Marriott International plans to more aggressively weed out "low-rated"
corporate accounts amid high occupancies and improving corporate group demand,
executives said on Thursday during the company's third-quarter earnings call.
President and CEO Arne Sorenson noted that third-quarter
occupancies in North America were "nearly at record levels" and "well
ahead of industry averages" and that the company during the quarter was
able to replace some lower-yielding business, such as government travel, with
travelers paying higher rates. As the company negotiates corporate accounts for
2014, it plans to continue that strategy.
"We're looking at how we can shift more and more of
that transient business towards higher-rated segments in the hotels,"
Sorenson said. "We'll continue to see that our special corporate accounts
shrink in terms of volume contribution to the U.S. hotels as we try to yield
out some of the weaker accounts and push them more toward rack-rated business."
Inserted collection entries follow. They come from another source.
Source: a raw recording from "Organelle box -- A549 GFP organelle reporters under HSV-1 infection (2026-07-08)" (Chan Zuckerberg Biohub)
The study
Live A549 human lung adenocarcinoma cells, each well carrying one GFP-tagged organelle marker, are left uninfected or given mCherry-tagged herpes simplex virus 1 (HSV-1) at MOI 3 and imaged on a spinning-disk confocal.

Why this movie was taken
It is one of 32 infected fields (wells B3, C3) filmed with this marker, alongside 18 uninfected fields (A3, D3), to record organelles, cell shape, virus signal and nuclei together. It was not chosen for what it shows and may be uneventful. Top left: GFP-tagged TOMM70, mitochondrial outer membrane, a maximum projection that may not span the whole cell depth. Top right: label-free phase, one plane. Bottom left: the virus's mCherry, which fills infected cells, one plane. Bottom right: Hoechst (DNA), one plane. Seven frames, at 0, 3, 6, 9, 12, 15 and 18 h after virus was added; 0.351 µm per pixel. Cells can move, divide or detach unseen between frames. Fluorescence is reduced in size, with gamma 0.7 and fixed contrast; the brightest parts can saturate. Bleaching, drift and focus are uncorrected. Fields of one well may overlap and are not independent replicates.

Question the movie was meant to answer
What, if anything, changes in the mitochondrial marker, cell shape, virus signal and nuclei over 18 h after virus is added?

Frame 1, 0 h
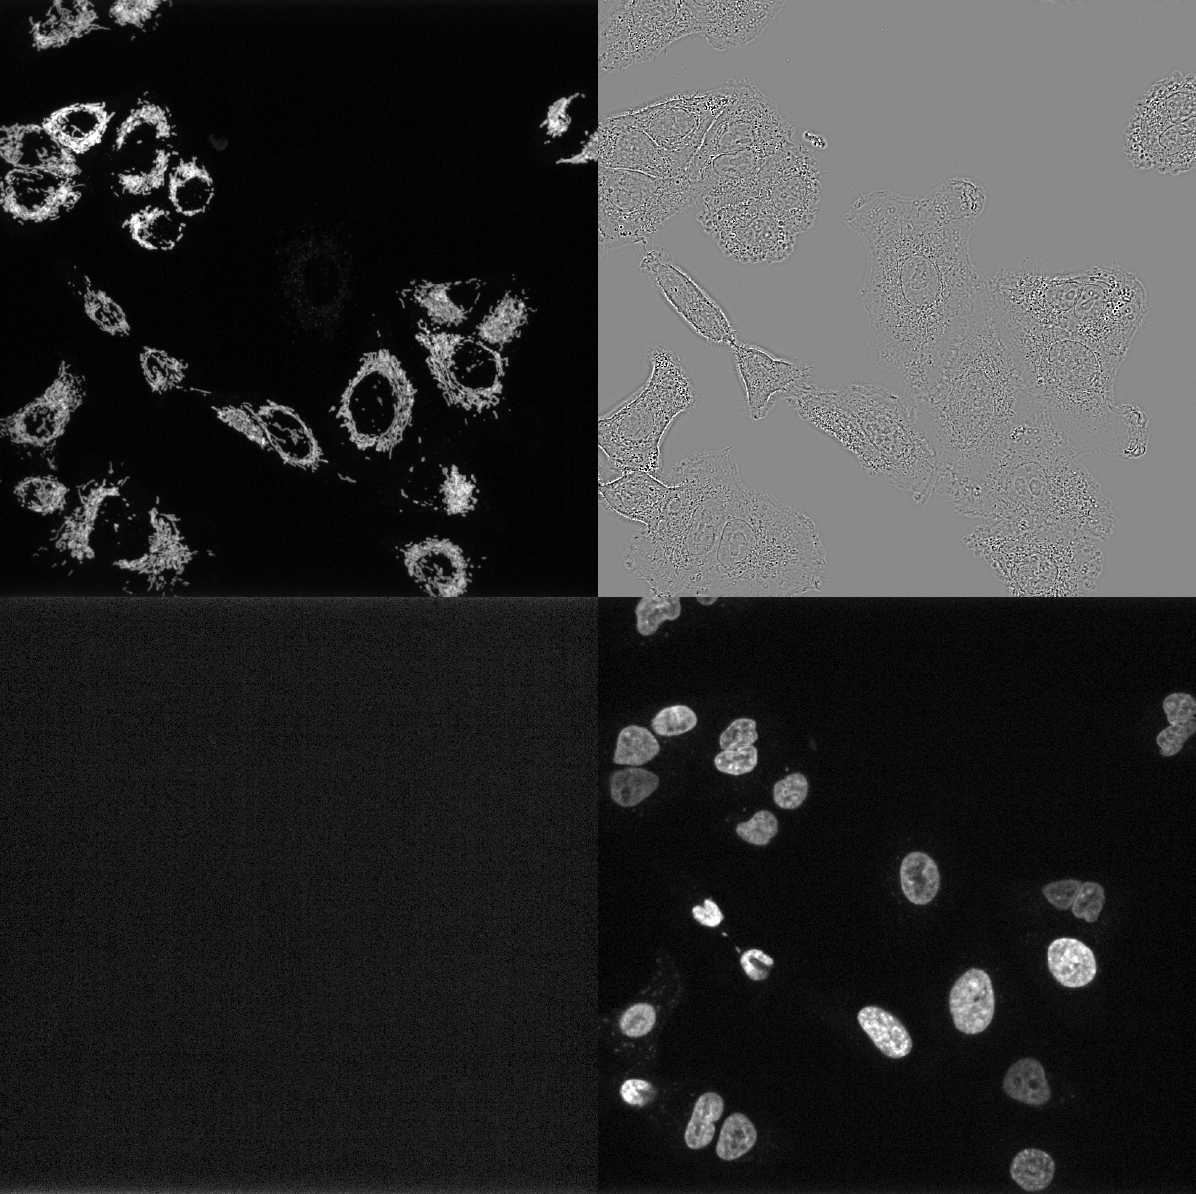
These A549 lung epithelial cells are healthy, spread and still dividing, and none yet shows viral gene expression: mCherry is at background throughout, as expected before incoming genomes could be transcribed and the reporter made. TOMM70, an outer-membrane receptor that passes chaperone-bound precursors to the import machinery and also supports MAVS antiviral signalling, outlines short rods and threads of mitochondria packed around each nucleus and thinning toward the edges. One well-spread central cell has almost no GFP though its nucleus looks normal, so it probably expresses little tagged protein rather than lacking mitochondria.

Hoechst shows mostly smooth oval interphase nuclei with dark nucleoli, plus several lobed or closely paired ones. Two small, compact nuclei lie in cells joined by a narrow neck, with specks of DNA between them. This is probably a late division with lagging chromatin, and each daughter already holds mitochondria.

In other work, HSV-1 capsids travel to nuclear pores and release DNA, which drives immediate-early, early and late genes, builds nuclear replication compartments that displace host chromatin, and shuts down host protein synthesis. At MOI 3 about 95% of cells should receive virus if infection is random. The experiment asks whether mitochondria, shape and nuclei change as mCherry appears.

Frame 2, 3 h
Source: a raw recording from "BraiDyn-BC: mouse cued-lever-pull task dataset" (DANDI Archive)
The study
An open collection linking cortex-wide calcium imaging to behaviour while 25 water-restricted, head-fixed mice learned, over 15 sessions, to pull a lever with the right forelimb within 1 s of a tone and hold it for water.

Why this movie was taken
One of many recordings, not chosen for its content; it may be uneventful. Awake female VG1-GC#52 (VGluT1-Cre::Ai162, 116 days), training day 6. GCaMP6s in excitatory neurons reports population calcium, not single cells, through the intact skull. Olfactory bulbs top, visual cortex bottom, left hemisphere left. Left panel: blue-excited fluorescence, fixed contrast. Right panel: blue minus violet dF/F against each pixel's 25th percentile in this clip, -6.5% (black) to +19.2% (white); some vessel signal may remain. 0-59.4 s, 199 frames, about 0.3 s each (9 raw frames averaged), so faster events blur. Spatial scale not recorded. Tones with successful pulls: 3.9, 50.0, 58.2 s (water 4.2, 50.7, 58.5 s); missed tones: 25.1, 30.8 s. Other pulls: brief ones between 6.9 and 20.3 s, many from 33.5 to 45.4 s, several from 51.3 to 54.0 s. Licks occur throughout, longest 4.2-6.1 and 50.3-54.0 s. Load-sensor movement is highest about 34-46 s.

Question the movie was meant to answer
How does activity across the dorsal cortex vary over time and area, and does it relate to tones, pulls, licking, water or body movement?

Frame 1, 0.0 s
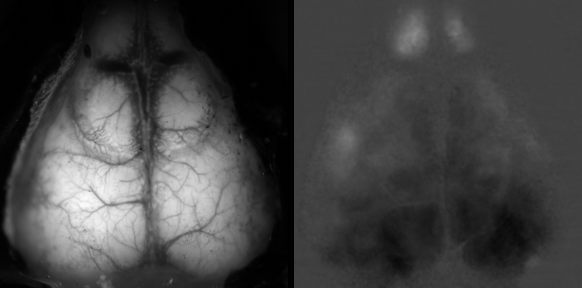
The excitatory neurons of this mouse's dorsal cortex and olfactory bulbs carry GCaMP6s, which brightens as calcium enters active cells, so each patch reports the pooled firing and synaptic input of many neurons, slowed by the indicator. Frontal motor areas plan and drive the forelimb and tongue, the somatosensory cortex behind and lateral to them receives touch and limb feedback, retrosplenial cortex flanks the midline, and visual cortex lies at the back. Callosal links and shared arousal signals usually make the hemispheres fluctuate together. The recording asks how these areas engage as a mouse in early-to-middle training links a tone to a right-forelimb pull, controlled mainly by the left motor cortex, and then to water.

Now, about 4 s before the first tone, activity is uneven. Both olfactory bulbs are raised, perhaps as mitral and tufted cells follow sniffing, and a focal patch of left lateral cortex is active without an equal partner on the right, probably in face or mouth somatosensory cortex. Posterior cortex, including visual areas, sits below its own low reference level, most deeply on the right, consistent with a quiet state there. Faint vessel outlines show that blood-volume correction is incomplete, so some of this posterior dip could be haemodynamic.

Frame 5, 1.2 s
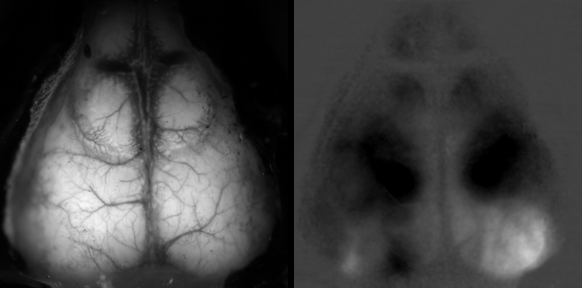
The posterior cortex switches from quiet to active within a few hundred milliseconds, with no tone or pull to drive it. Visual areas on both sides sink further until 0.6 s, then by 0.9 s retrosplenial cortex rises along the midline and right lateral visual cortex rebounds, becoming the strongest signal by 1.2 s. The left recovers only partly, with a small lateral focus beside a still-quiet medial patch, so the hemispheres are not matched. Such a rapid reversal favours synchronised neuronal firing over the slower blood-volume effect suggested earlier. It may be a spontaneous pause followed by a rebound, as in quiet wakefulness, though an unrecorded eye movement or visual input is possible.

Meanwhile, somatosensory cortex, probably its limb and trunk parts, falls deeply on both sides from 0.3 s onward and stays low, while the olfactory bulbs and left lateral patch fade. The fall probably reflects reduced firing plus slow GCaMP6s decay, so activity is redistributed across areas rather than rising everywhere.

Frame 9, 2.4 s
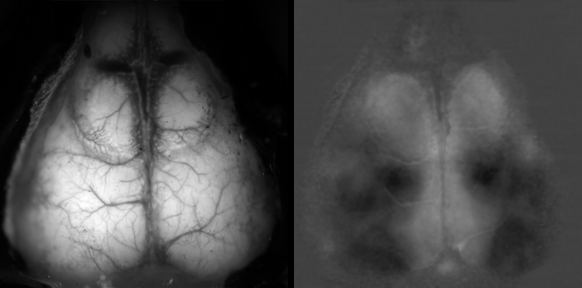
The cortex shifts from a posterior to a frontal and midline pattern of activity as the mouse makes a short bout of licks (2.3-2.7 s), about 1.5 s before the first tone. The right visual rebound has largely collapsed by 1.5 s, and by 1.8 s visual cortex on both sides is below reference. That fall is quick for GCaMP6s, so the neurons there probably stopped firing together, making the rebound a brief burst between two quiet phases.

Frontal motor cortex then activates in both hemispheres, starting anterolaterally in the frame that contains the first lick and filling most of the motor fields by 2.4 s, as the retrosplenial strip strengthens. With no tone, pull or water recorded, drive to the tongue and jaw is the likeliest reading; neurons in this mouth field fire around self-paced licks in other mice (PMC10255067). The 0.3 s averaging cannot say whether cortex or tongue led.

Somatosensory cortex climbs out of its trough mainly after 2.1 s, leaving small paired low spots, perhaps as mouth and body feedback restores drive. Vessels now stand out brightly, so some of the broad rise may be haemodynamic or motion-related.

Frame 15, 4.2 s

Occupancy at the company's upper upscale and luxury
properties in North America increased by 0.8 percentage points to 73.3 percent
and was above 70 percent at all Marriott brands in those tiers. Occupancy at
Marriott's Autograph Collection hotels increased by 2.3 percentage points to
77.8 percent, the highest increase at any Marriott brand.
Average daily rate at Marriott's upper upscale and luxury
properties in North America increased by 4.5 percent year over year to $167.17.
Ritz-Carlton ADR increased by 7.4 percent to $308.96.
Occupancy and rate growth during the quarter was
particularly strong in San Francisco, Houston, Miami and Atlanta, CFO Carl
Berquist said.
In line with what Hyatt Hotels Corp. reported on Wednesday,
Marriott executives noted its outlook on group travel has improved. The group
booking pace at Marriott hotels picked up during the quarter, and the number of
such bookings made in the third quarter for 2014 was 14 percent higher than the
previous year, Sorenson said.
"We're seeing more corporate business, such as
training, meetings and new product launches," he said. "Sixty percent
of our 2014 group business is already on the books."